The treatment is intended to improve muscle function by increasing the production of the dystrophin protein. The primary endpoint for both trials was the 6MWT. Secondary endpoints included changes in time to walk or run 10 meters (about 33 feet), time to climb four stairs, and time to descend four stairs.

Results from the trials were reported previously, but the interpretation of the results wasn’t fully clear. Some endpoints were significant, while others were not. This likely contributed to PTC’s failure to receive approval for the treatment from the U.S. Food and Drug Administration in 2017. due to insufficient evidence of efficacy.

In attempting to analyze the four endpoints together, researchers faced an immediate statistical problem: the 6MWT measured distance (in meters), while the other three assessments measure time (in seconds). It was necessary to calculate a unitless statistical measure for all the measurements, which could then be combined by averaging.

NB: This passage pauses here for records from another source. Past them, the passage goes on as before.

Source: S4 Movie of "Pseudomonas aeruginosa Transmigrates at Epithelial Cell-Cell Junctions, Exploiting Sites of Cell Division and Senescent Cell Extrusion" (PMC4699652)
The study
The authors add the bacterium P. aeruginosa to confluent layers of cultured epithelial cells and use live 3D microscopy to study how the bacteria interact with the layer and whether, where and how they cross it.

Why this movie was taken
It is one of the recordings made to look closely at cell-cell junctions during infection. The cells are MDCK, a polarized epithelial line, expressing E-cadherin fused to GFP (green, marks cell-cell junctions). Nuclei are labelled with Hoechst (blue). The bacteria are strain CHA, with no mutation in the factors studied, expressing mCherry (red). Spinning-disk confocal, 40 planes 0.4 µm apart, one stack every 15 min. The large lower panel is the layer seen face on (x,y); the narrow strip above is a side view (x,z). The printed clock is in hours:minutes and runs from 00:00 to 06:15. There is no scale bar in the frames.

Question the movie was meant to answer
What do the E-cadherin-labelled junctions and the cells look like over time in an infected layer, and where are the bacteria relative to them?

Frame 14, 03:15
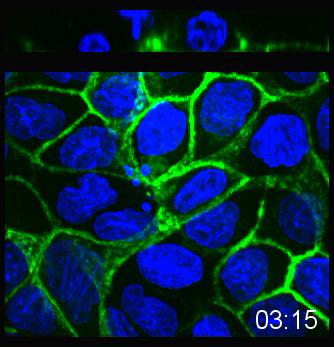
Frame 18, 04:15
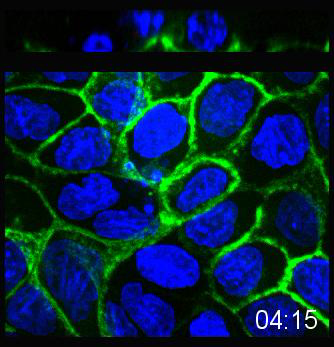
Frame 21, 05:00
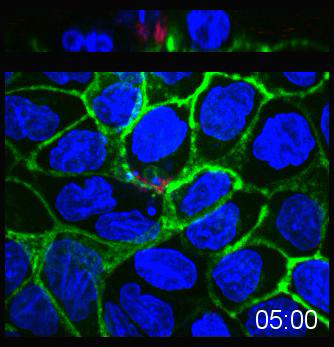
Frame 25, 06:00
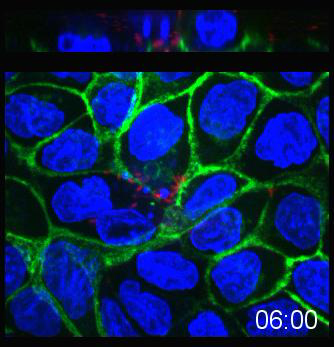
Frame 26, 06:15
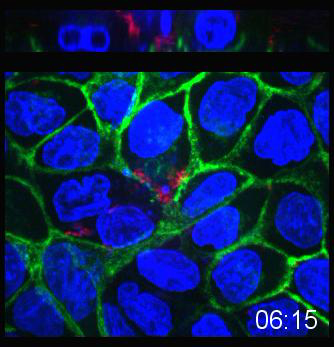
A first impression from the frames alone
Retained apoptotic remains act as the landing and gathering point for bacteria. Seen: mCherry first appears among DNA fragments that had stayed for about two hours, and most of it remains around them while other contacts are nearly free. One round fragment becomes overlapped or coated by mCherry from 05:15. It also shifts toward the elongated cell as the cluster grows. Known: P. aeruginosa can adhere to apoptotic cells and bodies in MDCK layers. Inference: incomplete clearance, more than cell loss itself, may set where the bacteria enter, and bacteria may push or carry debris into the junction.

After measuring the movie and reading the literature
Bacteria gather beneath dying-cell remains, as known
At the one dying-cell site filmed, bacteria first appear just under the remains and then reach the floor of the cell layer, but the movie cannot tell whether the remains attract them or only mark a place where the layer is being rebuilt.

The test this idea needs, bacterial landing at cleared versus debris-retaining sites, cannot be run: there is one extrusion site in one movie. The nearest available test, whether bacteria sit under fragments rather than merely in the same cleft, is not significant. In the first two positive frames 7% of shifted positions do as well, and from frame 23 mCherry is less under the fragments than chance.

What is seen at that one site is nevertheless clear. A cell dies, its nucleus breaks up by 02:30, and DNA remnants stay above the junction that neighbours build beneath it. Two hours later mCherry appears in the notch between remnants and E-cadherin ridge, first as small patches under two fragments, and reaches the floor by 05:15. Face on, 99% of mCherry is within 20 px of the round fragment at 05:00 and 52% at the end, while distant junctions are nearly bare in the imaged plane. Apical landings elsewhere are mostly outside the stack.

The fragment is not visibly coated: mCherry lies mainly at its lower tip. Nor is it clearly carried, because a bacteria-free punctum and a bacteria-free DNA body beside it move nearly as far. Of four remnants, two have clear mCherry nearby, one little and one none; the bare one may lie inside a neighbour.

The cause is untested. For a role of the junction, S3 shows a small group collecting at a division site without remnants. Against a simple pre-existing gap, E-cadherin below the remnants had thickened and was still bright when bacteria arrived, then fell; part of that fall is confounded because the side-view section was moved. So the remains could be a first foothold, or bacteria may use a gap outside this section. The late arrival needs no ripening of debris, since bacteria are scarce everywhere before then.

The source paper shows this same site as Fig 2H and reports entry at extrusion sites, with bacteria visibly under DNA columns that the text does not discuss. It also reports that apical aggregates never triggered transmigration. Capasso et al. reported that P. aeruginosa binds extruded apoptotic cells in MDCK and speculated that transmigration or clearance could follow. Both halves are published. Only the causal link between uncleared remains and the entry point is left, and one event cannot establish it. Comparing cleared and retained sites over many events would.

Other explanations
1) Adhesion to the retained remains is the capture step that sets entry (about 25%). For: the first patches are under two fragments; E-cadherin below looked closed at arrival; P. aeruginosa binds extruded apoptotic cells in MDCK (PMC5158079). Against: alignment not significant and lost from frame 23 on; 1 of 4 remnants bare and 1 nearly bare (the bare one may be inside a neighbour and unreachable); no coat; no phosphatidylserine label or debris-free control. 
2) Bacteria carry debris, as the main cause of the shift (about 5%). For: timing matches cluster growth, 5 px excess. Against: mCherry-free landmarks move nearly as far and return. 
3) Projection artefact only (about 5%). Against: the x,z view also shows mCherry at the fragment tips. 
Timing, compatible with all: the two-hour wait need not be ripening of debris. No x,y mCherry anywhere before frame 20, S3 mCherry first at 04:45-05:00, and Fig 1C shows basal bacteria only from about 4 h.

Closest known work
PMC5158079 (opened by passages): P. aeruginosa attaches almost exclusively to extruded apoptotic cells or bodies at multicellular junctions in MDCK. Same organism, cell line and dead-cell association. Differs: efferocytosis follows, transmigration was not seen, and its authors only speculate that bacteria at such sites may transmigrate or be eliminated. PMC4699652 (source, opened): entry at extrusion sites. What is left as new is only the untested causal link between uncleared remains and the entry point. Not opened, abstract openings only: PMC4223071, PMC2869327 (Listeria at extrusion junctions), PMC4816407 (wounded cells).

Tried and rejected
Coating: rejected as worded. Debris transport: mostly rejected by landmark tracking. Fragment-specific alignment: column-shift test not significant, 7% at best. Pre-existing E-cadherin gap under the remnants: not seen in this section at arrival, so my first draft's claim was narrowed. Loss of the fragment column at frame 21: moved section. Counting swimmers in the x,z medium: little usable signal before frame 24. S1 and S6 as replicates: no DNA label.

To do this, the researchers calculated the z score — a measurement of how far a data point is from the average — for every endpoint.

The average z score across all eight endpoints (four in each trial) was 1.64. This suggests a meaningful effect, since, “if there were no differences between the two groups, each z score would be near zero randomly,” the researchers wrote.

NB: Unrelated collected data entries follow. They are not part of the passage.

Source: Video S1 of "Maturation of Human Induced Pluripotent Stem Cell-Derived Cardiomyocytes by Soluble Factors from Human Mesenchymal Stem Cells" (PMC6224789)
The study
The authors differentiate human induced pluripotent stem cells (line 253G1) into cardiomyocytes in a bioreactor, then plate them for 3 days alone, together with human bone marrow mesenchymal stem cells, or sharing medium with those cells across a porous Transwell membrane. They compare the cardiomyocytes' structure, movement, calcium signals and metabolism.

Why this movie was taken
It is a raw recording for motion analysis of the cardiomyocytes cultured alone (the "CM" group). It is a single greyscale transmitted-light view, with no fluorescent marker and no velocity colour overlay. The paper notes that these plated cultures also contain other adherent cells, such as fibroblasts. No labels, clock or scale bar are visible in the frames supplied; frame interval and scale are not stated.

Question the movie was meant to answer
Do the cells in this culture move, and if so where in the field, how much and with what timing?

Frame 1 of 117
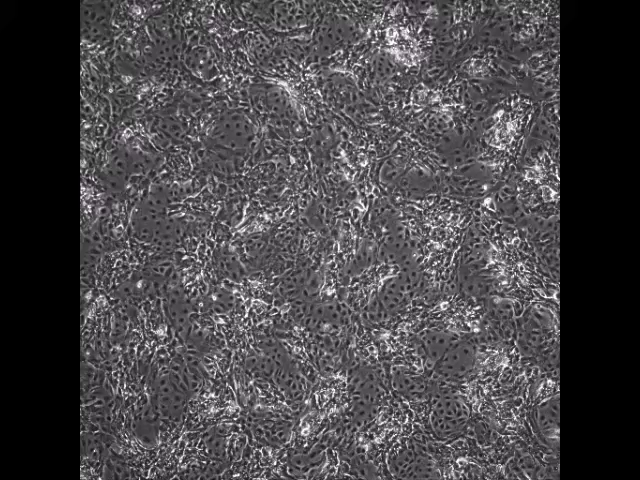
The culture is a confluent sheet of iPSC-derived cardiomyocytes, by the authors' account mixed with other adherent cells, three days after plating without mesenchymal stem cells. Two textures share the sheet: thick, refractile clumps and strands of crowded, often elongated cells, and between them flat islands of well-spread polygonal cells whose dark nuclei are evenly spaced. The thick strands are probably richer in cardiomyocytes and the flat islands in non-muscle cells, but without a marker shape alone cannot settle this.

In cardiomyocytes generally, an action potential opens L-type calcium channels, calcium entry and release from the sarcoplasmic reticulum let myosin pull on actin, and relaxation follows as calcium is pumped away. iPSC-derived cells often fire spontaneously, and gap junctions can spread the beat. Non-muscle cells would be tugged passively, or could slow or block conduction between muscle patches.

The movie asks whether these cells contract unaided, and whether distant strands move together, in sequence or independently. For now the sheet is intact, with few rounded, bright cells and no large bare gaps, so neighbours are close enough to couple mechanically and perhaps electrically. One still cannot show whether they are beating or at rest; this frame serves as the positional reference.

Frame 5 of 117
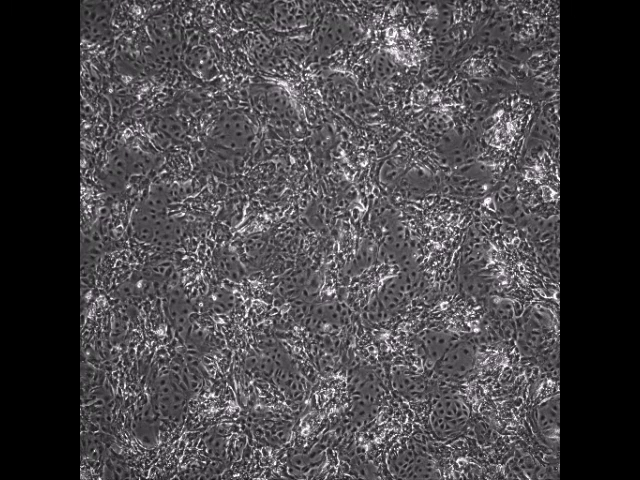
Cardiomyocytes in the crowded strands at one corner of the sheet begin to contract between frames 4 and 5. The change there is confined to the refractile strands and clumps, while the flat islands beside them and the clumps across the rest of the field stay still. The movement is tiny, well under a tenth of the distance between neighbouring nuclei, so it is easily missed by eye. Frames 1 to 4 flicker everywhere, islands included, which is compression settling and hides any motion before this point.

The likely cause is that these cells have fired: calcium has risen and myosin is pulling. Starting in one group of strands, with neighbours still slack, suggests that excitation arises there or arrives there first from outside the field. A single start cannot tell a spreading beat from one locally active patch, and the movie reports shortening, not voltage or calcium.

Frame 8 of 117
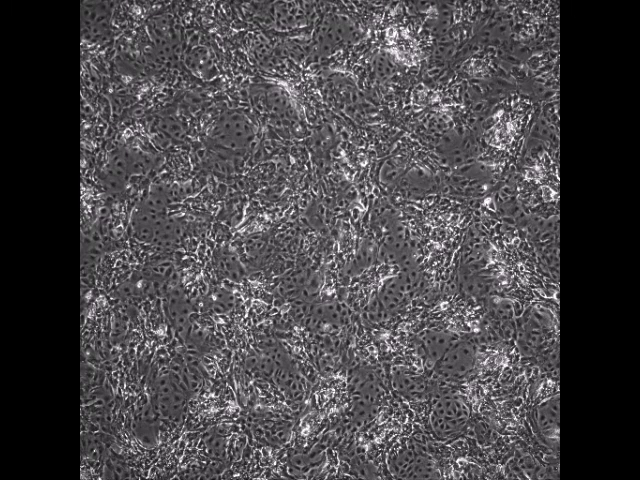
The contraction spreads across the sheet from the strands where it began. Between frames 5 and 7 it recruits the next strands and clumps inward from that corner, and by frame 8 it has passed the middle of the field, while clumps at the opposite corner are only beginning to respond. The nuclei of the flat islands between the active clumps barely shift.

A moving front means that separate muscle patches are not beating independently here: something is passed from one to the next. Gap-junction conduction of the action potential is the most probable carrier, and pulling on a neighbour could add to it. The order of movement need not copy the order of excitation, since in another iPSC-cardiomyocyte sheet a one-way electrical wave evoked contractions with varying delays (PMC7511828). The still islands support the idea that they hold few contracting cells, though a firm grip on the dish would also keep them in place.

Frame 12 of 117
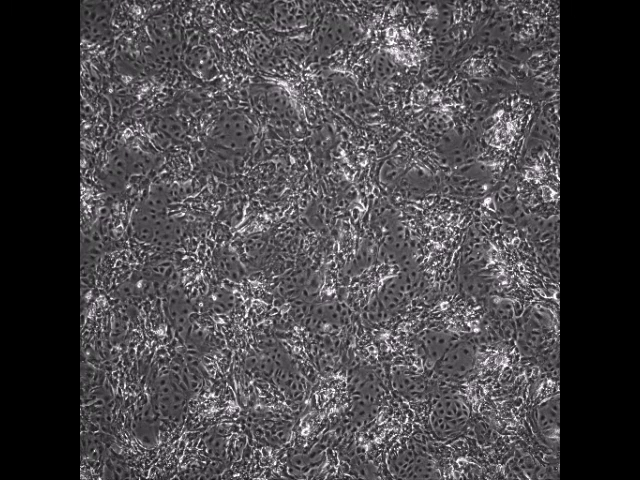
The contraction reaches the opposite corner of the sheet at about frames 8 to 10, where the thick refractile clumps are among the last to shorten, some four frames after the first strands. Each clump moves for about three or four frames and then holds its shortened shape. By frames 11 and 12 motion is reappearing in the strands that contracted first, as they begin to let go.

For a moment, therefore, almost all the muscle patches are shortened together, because the last join before the first release. The pause between shortening and release fits cytosolic calcium staying high enough to keep myosin engaged before reuptake into the sarcoplasmic reticulum and the sodium-calcium exchanger bring it down, although calcium is not imaged. The large, smooth, spread area between the strands and the curved border beside it keep their shape, so little of the pull is transmitted into them.

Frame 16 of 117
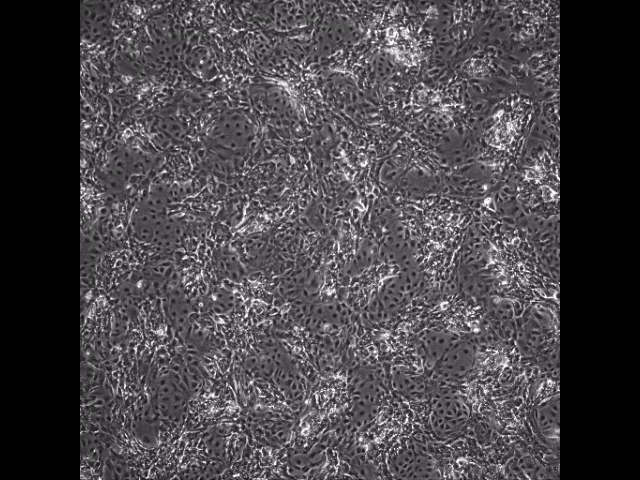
The muscle patches relax in the order in which they contracted. From frame 12 to frame 15 the strands that shortened first lengthen again, and by frame 16 the release has reached the clumps at the far corner. Relaxation is more gradual than contraction, taking about five frames in each clump instead of three or four. The flat islands wedged between clumps keep their nuclear spacing and the dark seam its course.

A slower return is what elastic recoil limited by calcium removal would give. The shared order suggests that each patch holds its contraction for a similar time, so release simply follows the timing of the beat; a separate relaxation wave is not needed. That differs from another iPSC-cardiomyocyte sheet, where spontaneous relaxation began near the centre (PMC7511828). The clumps return close to their starting positions, so the shape change is elastic and leaves no visible strain in the islands.

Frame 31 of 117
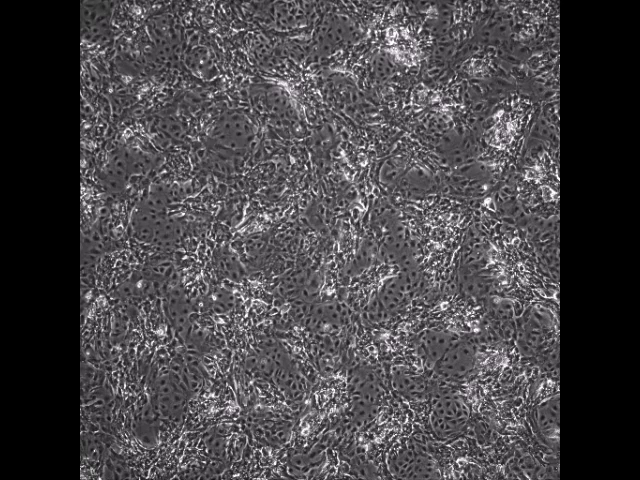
The culture completes its first beat and produces a second. The far clumps finish relaxing by about frame 20, just as the same corner strands contract again, 15 frames after their first contraction. The front crosses the sheet in the same direction, reaching the far clumps by about frame 24. At frame 31 the first strands have nearly lengthened and the far clumps are starting to let go. Frames 16 and 31 look alike because they fall at the same point in consecutive cycles, not because the sheet is still.

Repetition of both the starting place and the path points to one dominant pacemaking source, in or just beyond that corner, driving coupled patches. Independent pacemakers would be expected to change their order. The cells stay attached and the flat islands show no shift matching the beat, so each contraction is small and reversible.

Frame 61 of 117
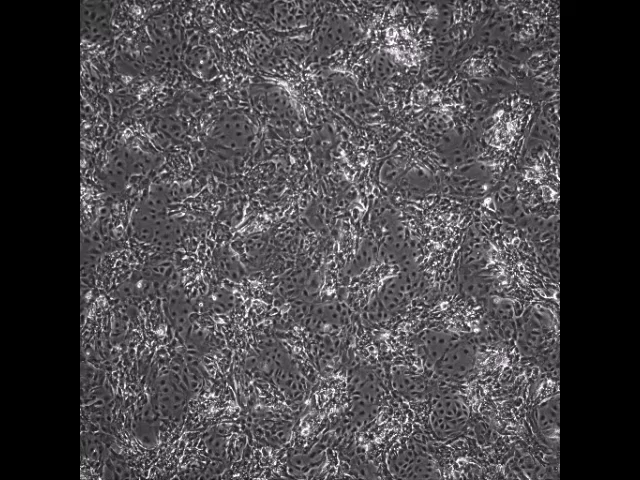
The culture beats regularly through this interval, with contractions starting at frames 35 and 50 in the same corner strands and reaching the far clumps about four frames later. During the beat at frame 35 the front's advance is seen most clearly: first strands at 35, middle of the field by 37, far corner at 39. The first strands start to relax at about 42 and the far clumps at about 46. Frame 61 catches the same relaxing phase as frame 31, two cycles on.

The delay across the field is about a quarter of the cycle, so distant patches are coupled but do not move in unison. The clumps shift by only a few hundredths of the spacing between nuclei, and nuclei in the flat islands show almost no motion. Firm anchorage to a rigid dish, with crowded cells pulling against one another, probably keeps much of the force from appearing as shortening.

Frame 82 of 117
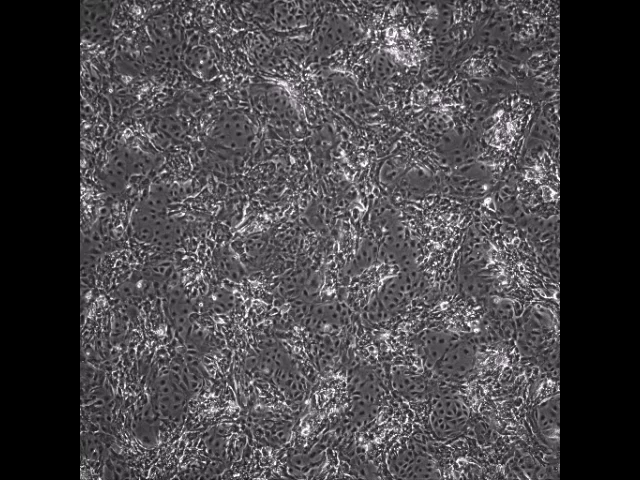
The culture keeps its rhythm, contracting from frame 65 and again from frame 80, so the 15-frame interval is unchanged. Frame 82 falls during the spread of the second contraction: the corner strands have shortened and the front has reached about the middle of the field, but the far clumps are still relaxed.

Measured during the beat at frame 65, most clumps draw in slightly, losing at most a few tenths of a percent of their area, while the flat islands barely deform. The inward movement supports active shortening inside the clumps, as opposed to the whole sheet being shaken. It also strengthens the first guess that the refractile clumps hold most of the cardiomyocytes and the islands mainly non-contracting cells, although only a marker could identify either. The clumps return to the same shape after each beat, so there is no sign of contracture from calcium overload.

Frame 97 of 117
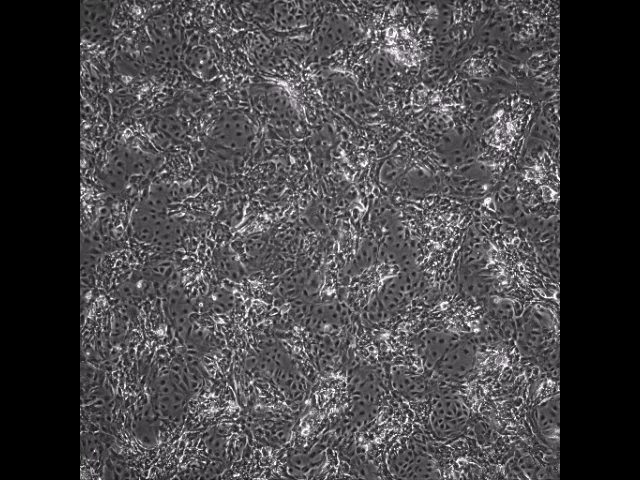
The contraction under way at frame 82 reaches the far clumps at about frame 84; the patches then hold, and relax in the same order over roughly frames 87 to 95. The corner strands contract again at frame 95, and at frame 97 the new front is near the middle of the sheet. Frames 82 and 97 are one cycle apart and catch the front at the same stage, so the sheet looks unchanged between them although it has relaxed and contracted again.

The steady interval and fixed direction show that the source and the path are stable over several beats: no beat is dropped, no reversed front appears and no patch fires out of turn at this resolution. Conduction between clumps is therefore reliable, whether it runs through muscle bridges or across the cells of the islands. The islands themselves keep their nuclear spacing throughout.

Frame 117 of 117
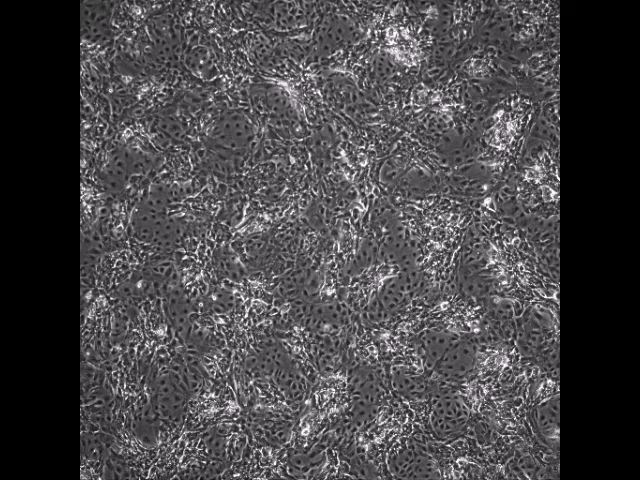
The culture finishes one beat and makes another before the recording stops. The front seen at frame 97 reaches the far clumps by frame 99, the sheet relaxes over roughly frames 102 to 110, and the corner strands contract again at frame 110. The far clumps follow at about 114. The movie therefore ends with most muscle patches shortened and the first ones about to release, not at rest.

Eight contractions have now started, at about frames 5, 20, 35, 50, 65, 80, 95 and 110, with no visible slowing. Cardiomyocytes grown without mesenchymal stem cells thus contract unaided and in a fixed sequence. The refractile clumps and strands carry the rhythm and the flat islands do not, which supports the guess from frame 1 that muscle is concentrated in the clumps. A contraction this small says little about force, because tension against a rigid dish produces almost no shortening.

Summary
The culture is a confluent mosaic in which crowded, refractile clumps and strands surround flat islands of spread cells. The clumps beat spontaneously and regularly. Eight contractions start at about frames 5, 20, 35, 50, 65, 80, 95 and 110, one every 15 frames, with no visible slowing.

Each beat begins in the strands at one corner of the field and sweeps to the opposite corner in about four frames, roughly a quarter of the cycle. A clump shortens over three or four frames, holds briefly, and relaxes over about five, in the same order. The last clumps shorten before the first release, so most muscle is briefly contracted together. The flat islands show almost no rhythmic movement. Cardiomyocytes generally shorten when calcium activates myosin and recoil as it is pumped away; here only the shortening is seen.

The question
The movie answers where and when, and partly how much. The refractile clumps move throughout the field, with rhythmic change detectable over roughly three-fifths of it, and the flat islands do not. Timing is one beat per 15 frames, with a front that repeats its direction. This is best measured in the beats starting at frames 35, 80 and 95. The matching velocity-coloured movie of the same field shows the same sequence. Movement is small: about 0.03 to 0.07 of the spacing between neighbouring nuclei at its peak, which is why single frames look alike. Compression probably reduces this value, and makes frames 1 to 4 unreadable. Beats per minute and true speed need the frame interval and scale.

The bright structure sliding one way in the kymograph is not a moving cell. It is one of at least eleven bright spots that drift in nearly the same direction by different distances, some of them out of focus. They are most simply debris carried in the medium above the sheet. The kymograph line was dominated by one of them and missed the beat.

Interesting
First, a fixed starting corner and direction suggest one dominant pacemaking source, in the field or just outside it. I am confident of the order of movement, less so of its cause: in another iPSC-cardiomyocyte sheet, a one-way electrical wave evoked contractions with varying delays (PMC7511828). Voltage imaging over a larger field would locate the source.

Second, a delay of a quarter of a cycle could mean slow conduction between clumps, perhaps along winding muscle bridges or through non-muscle cells. This is a guess. Voltage or calcium mapping with connexin-43 staining would test it, as would pacing from the opposite corner.

Third, the clumps contract and the islands stay still, so muscle probably lies in the clumps. Other work finds that pre-epicardial cells condense iPSC-derived cardiomyocytes into dense, connected, beating aggregates (PMC8370973); whether the non-muscle cells here do the same is unknown. Troponin T and vimentin staining of the same field would show who is who, and traction-force microscopy would show how much force the small movement hides.

To test statistical significance, the researchers performed a permutation test. Basically, for each endpoint, they took all the scores from both groups, pooled them, then randomly divided them into two new groups (regardless of treatment status), and repeated the statistical analysis.

By doing this one million times, the researchers could calculate how often a score as high as 1.64 would come up: if there was a true treatment effect, then such a score would be relatively rare, since it would require that the two groups be separated by treatment status as a result of random chance.

The analysis suggested that an average z score of 1.64 was statistically significant, “meaning that ataluren is statistically significantly better than placebo,” the researchers wrote.

The study supports the efficacy of Translarna, and more broadly, provides a template for analyzing multiple study endpoints collectively, which could be applied in future clinical trials.

The researchers said such analysis requires thoughtful selection of the endpoints to be analyzed when a trial is planned. For example, they said, their analysis would not be applicable to binary endpoints like survival, where there are only two possible outcomes, rather than a range of values.